Shortly after we popped out the west side of the park and set off west along the side of a small river in search of the Wenhua Park. Along the way we intended to walk down Jinli street, which is noted as being a novel street, but as far as we can tell we instead walked down streets near Jinli that were not actually Jinli. We stopped a short distance in to have lunch and were presented with our most dreaded adversary: the all chinese character menu provided by a Mandarin-only host. Luckily in Xi'an we practiced "I would like this/that" a fair bit and seem to be able to say it fairly well (at least well enough people understand) at this point. A few quick "w
ǒ xiǎng yào nà gē" + pointing at a dish someone in the restaurant was eating combos and our food was on it's way. Luckily Chinese people all seem to know how to write numbers our way so we can always get the price written down or shown on a calculator. Just down the street from the restaurand people were fishing in the river. It is important to note that pipes of what appear to be fairly raw sewage enter into this river and that it appeared the fish caught in the river were being taken home, presumably to eat.

A little further along we saw a cool pagoda in some little park that didn't seem to exist on our map.

We side-tracked north a little at a cool building that turned out to be a bar.

On a relatively fancy street heading north from the bar we saw a man vending turtles.

At this point we finally located the entrance to the
Wenhua Park, reputed to contain a Green Ram temple. The entrance was somewhat difficult to locate as it was reduced to a narrow pathway through construction supplies that are probably for the future Chengdu subway.

The temple was quite nice, with all your standard issue temple gear.

After the temple we decided to try to find Grandma's, a western restaurant reputed to be quite good. We got a taxi and after a rather confused conversation managed to convince the driver to take us to the big X we'd drawn on the map. We got off at the rather large intersection and immediately noticed a large number of people underneath playing mahjong!

Grandma's proved hard to find. After walking a fair way away from the intersection we identified that there was no bloody way it was that way. Unfortunately we were having some trouble with signage and it seemed rather likely the driver had let us off at a slightly different spot than we asked for so we were unclear on which of the other three directions it was actually at, or if we'd gone the right way and it had simply closed or moved. Undaunted (well ... maybe slightly daunted) we set off another way. This way seemed correct based on comparisons of hotel location in reality and on the cheap street map we bought. Sadly it turned out that either reality or the cheap street map was in error as Grandmas failed to materialize. By this time it was getting dim and we were getting hungry.

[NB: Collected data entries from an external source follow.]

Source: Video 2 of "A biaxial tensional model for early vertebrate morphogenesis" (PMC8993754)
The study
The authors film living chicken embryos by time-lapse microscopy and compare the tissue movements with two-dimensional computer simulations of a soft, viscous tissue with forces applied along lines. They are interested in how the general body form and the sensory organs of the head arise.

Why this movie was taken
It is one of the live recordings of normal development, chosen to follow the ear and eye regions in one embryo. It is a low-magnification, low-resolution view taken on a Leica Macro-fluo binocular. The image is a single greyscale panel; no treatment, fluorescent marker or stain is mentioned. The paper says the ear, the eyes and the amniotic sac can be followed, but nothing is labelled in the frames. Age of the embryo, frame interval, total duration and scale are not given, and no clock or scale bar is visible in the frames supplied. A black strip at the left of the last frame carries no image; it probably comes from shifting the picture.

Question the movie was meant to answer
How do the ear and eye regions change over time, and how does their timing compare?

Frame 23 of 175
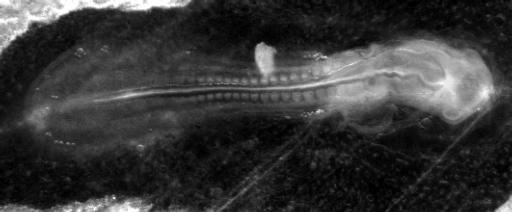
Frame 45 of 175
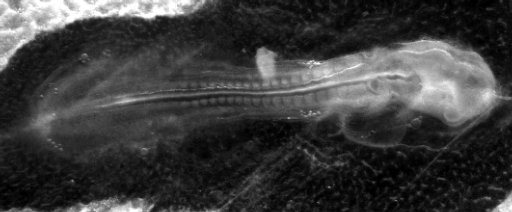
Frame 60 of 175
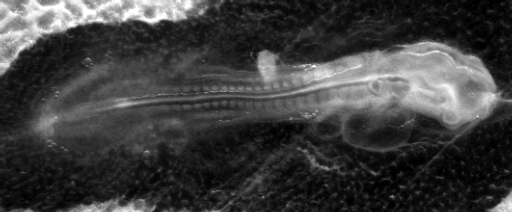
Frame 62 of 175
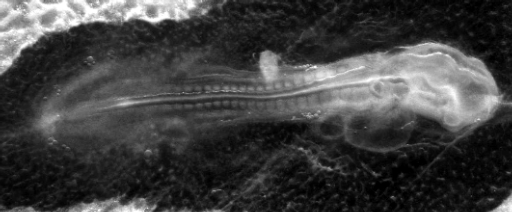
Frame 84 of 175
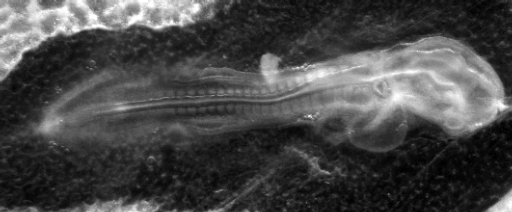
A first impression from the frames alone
The tail fold seems to rise along a line drawn much earlier, which fades and then returns. Seen: in about frames 15-45 a fine curved contour runs just outside the large droplet and outside the small single droplet. It weakens by about 55-65 and is hard to find at 75-101. A sharper arc appears at 110-130 in nearly the same place relative to those droplets. The notes treat the later arc as new. Inference: the presumptive tail or lateral amniotic fold may form on a pre-existing tissue boundary that flattens or leaves focus before lifting. This bears on the authors' idea of forces acting along lines. Droplets are imperfect tissue markers and could slide.

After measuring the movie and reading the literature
Tail arc appears where an earlier line faded
On one side of the tail in one filmed chick embryo, a fine curved line fades, and a sharper fold-like arc later appears within about 2 pixels of where the surrounding image texture carries the place of the first line, though a view from above cannot prove it is the same tissue.

As the chick embryo's tail forms, folds of membrane rise to enclose it. The test that would settle whether one of these folds uses an older line, dye marks on both sides followed by sections, cannot be made from a movie. What follows concerns 1 flank of 1 embryo.

The sequence of line, fade and arc is real. The early line is about four times stronger than parallel control strips in frames 10-45, is at control level by about 60, stays there to about 109, and is followed by an arc from 110-116. Its mid-segment position is 1.1 px before and 1.7 px after the gap, in droplet coordinates. Near the large droplet the fade is less complete. Brightness steps in the recording do not coincide with the fade or return.

Droplets are poor tissue marks: one group moved about 20 px relative to the other two, and droplets ended up along the arc. With droplets masked, image flow carries points on the early line to within 2 px of the late arc in 20 of 20 runs, but these runs overlap. The line was the closest of seven starting positions in 15 of 20; in the other five a start 3 px away did better. Carried backwards, the arc reached the early line within 2 px in 16 of 20, failing near the small droplet. An earlier run gave a poorer result, 6 of 18. The method followed the visible area opaca edge to within 0.5-1.5 px. It therefore supports agreement to about 3 px and cannot separate neighbouring structures or layers.

The best reading is that the arc forms at or very near a boundary already present. That it is the tail amniotic fold is inference: the frame cuts it before any closure. Whether the line flattens or passes out of focus is undecided: the large droplet looks ring-like in the middle period, but the small one does not follow the line's contrast. Force and cause are untested.

Five other movies were opened and none covers this region and period. The source paper argues for pre-existing rings in general; I did not find this line in the passages and three figures opened. The nearest paper opened describes the ectamnion, along which anterior and lateral amniotic folds arise. What would be new is a tail-side case of that rule, with an invisible phase.

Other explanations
(a) Two different structures lying close together (early: edge of the mesoderm or bright embryonic mound; late: a new fold within a few px or in another layer), about 35%. FOR: complete mid-segment gap of some 50 frames; flow resolves only about 3 px and cannot separate layers; near S the match is poor. AGAINST: starts 9 px away land 4.4 px or more off in 39 of 40.
(b) Coincidence made by droplets sliding to the fold, about 10%. FOR: one droplet group moves 20 px and droplets line up on the late arc. AGAINST: agreement survives masking the droplets; the comparison of landing point and arc is made within the same frame.
(c) Focus or illumination alone hiding one unchanged line, about 5%. FOR: the large droplet looks ring-like in about 60-105 and compact before and after; line contrast correlates with its contrast, rho 0.47. AGAINST: the small droplet's does not (rho 0.15); fade and return do not match the brightness steps. No clean focus gauge was available, so tissue moving through focus stays open.
(d) Wrinkle of the vitelline membrane, low: straight diagonal wrinkles keep their own course while the line follows the curved embryonic edge.

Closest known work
PMC5566219 (opened at passages): nearest. A horseshoe-shaped ectodermal thickening, the ectamnion, appears from HH10, is the presumptive amnion/chorion boundary, and the anterior and lateral amniotic folds arise along it; dye labels support the boundary, with some mixing. Same: folds rising on a pre-existing line. Left as new: a possible tail-side case, seen live in one flank, with a phase in which the line is not visible; not described in the passages read.
PMC3960272 (opened at passages): four folds in chick, posterior one with an 18 h delay; asks about the proamnion and anterior fold.
PMC9574641 (opened at passages): review; caudal fold meets the others; cells in the folds align in concentric lines of tension during closure.
PMC3163621 (abstract only): mouse single posterior amniochorionic fold; different geometry.
PMC8993754 (source, opened at passages): pre-existing rings as a general model; this line not reported.

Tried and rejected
First automatic droplet tracking lost its targets; replaced by hand-seeded positions with local refinement. First flow run without masking droplets replaced by masked runs. Starting flow at a fixed n=1 instead of on the observed line gave a poorer match and is kept as evidence against. Near S (u 0.15-0.35) the late ridge is contaminated by the third droplet group and was not used for the position averages. Fixed-window fade measurement could miss a drifting line; repeated along the flow path. Lattice contrast as a focus gauge was inconclusive. My first version said that tissue starting 9 or more px away always ended 4 px or more off; a check has cases at about 2.9 px and a check one at 2.9 px, so this is withdrawn.

We decided to try one last path. As we walked past an area blocked off by scaffolding we noticed Zoe's BBQ. This seemed like a good sign so we kept going. Shortly thereafter we passed by an inconspicuous door with no apparent sign (at least not one visible from our sidewalk). It looked kind of western so we stuck our head in and at long last there was Grandma's!!

As promised Grandma's served western food! We got a chef salad to start and it was wonderous. A real western style salad! Pavan mentioned that this felt like a "wine moment" and a second later the waiter wandered over, to announced we had somehow been selected for free wine, and dropped off two complimentary glasses!! A burger and apple pie rounded matters off. We love Chinese but once in a while we get a craving for Western! Curiously the store offered us a ¥10 discount card instead of an official receipt (fa piao). We figured we'd be back so we accepted.

Luckily we got a taxi rather fast when we left. Normally Chengdu is something of a taxi nightmare. At any time that could be considered within 60 minutes of any sort of peak period taxi's are *all* full.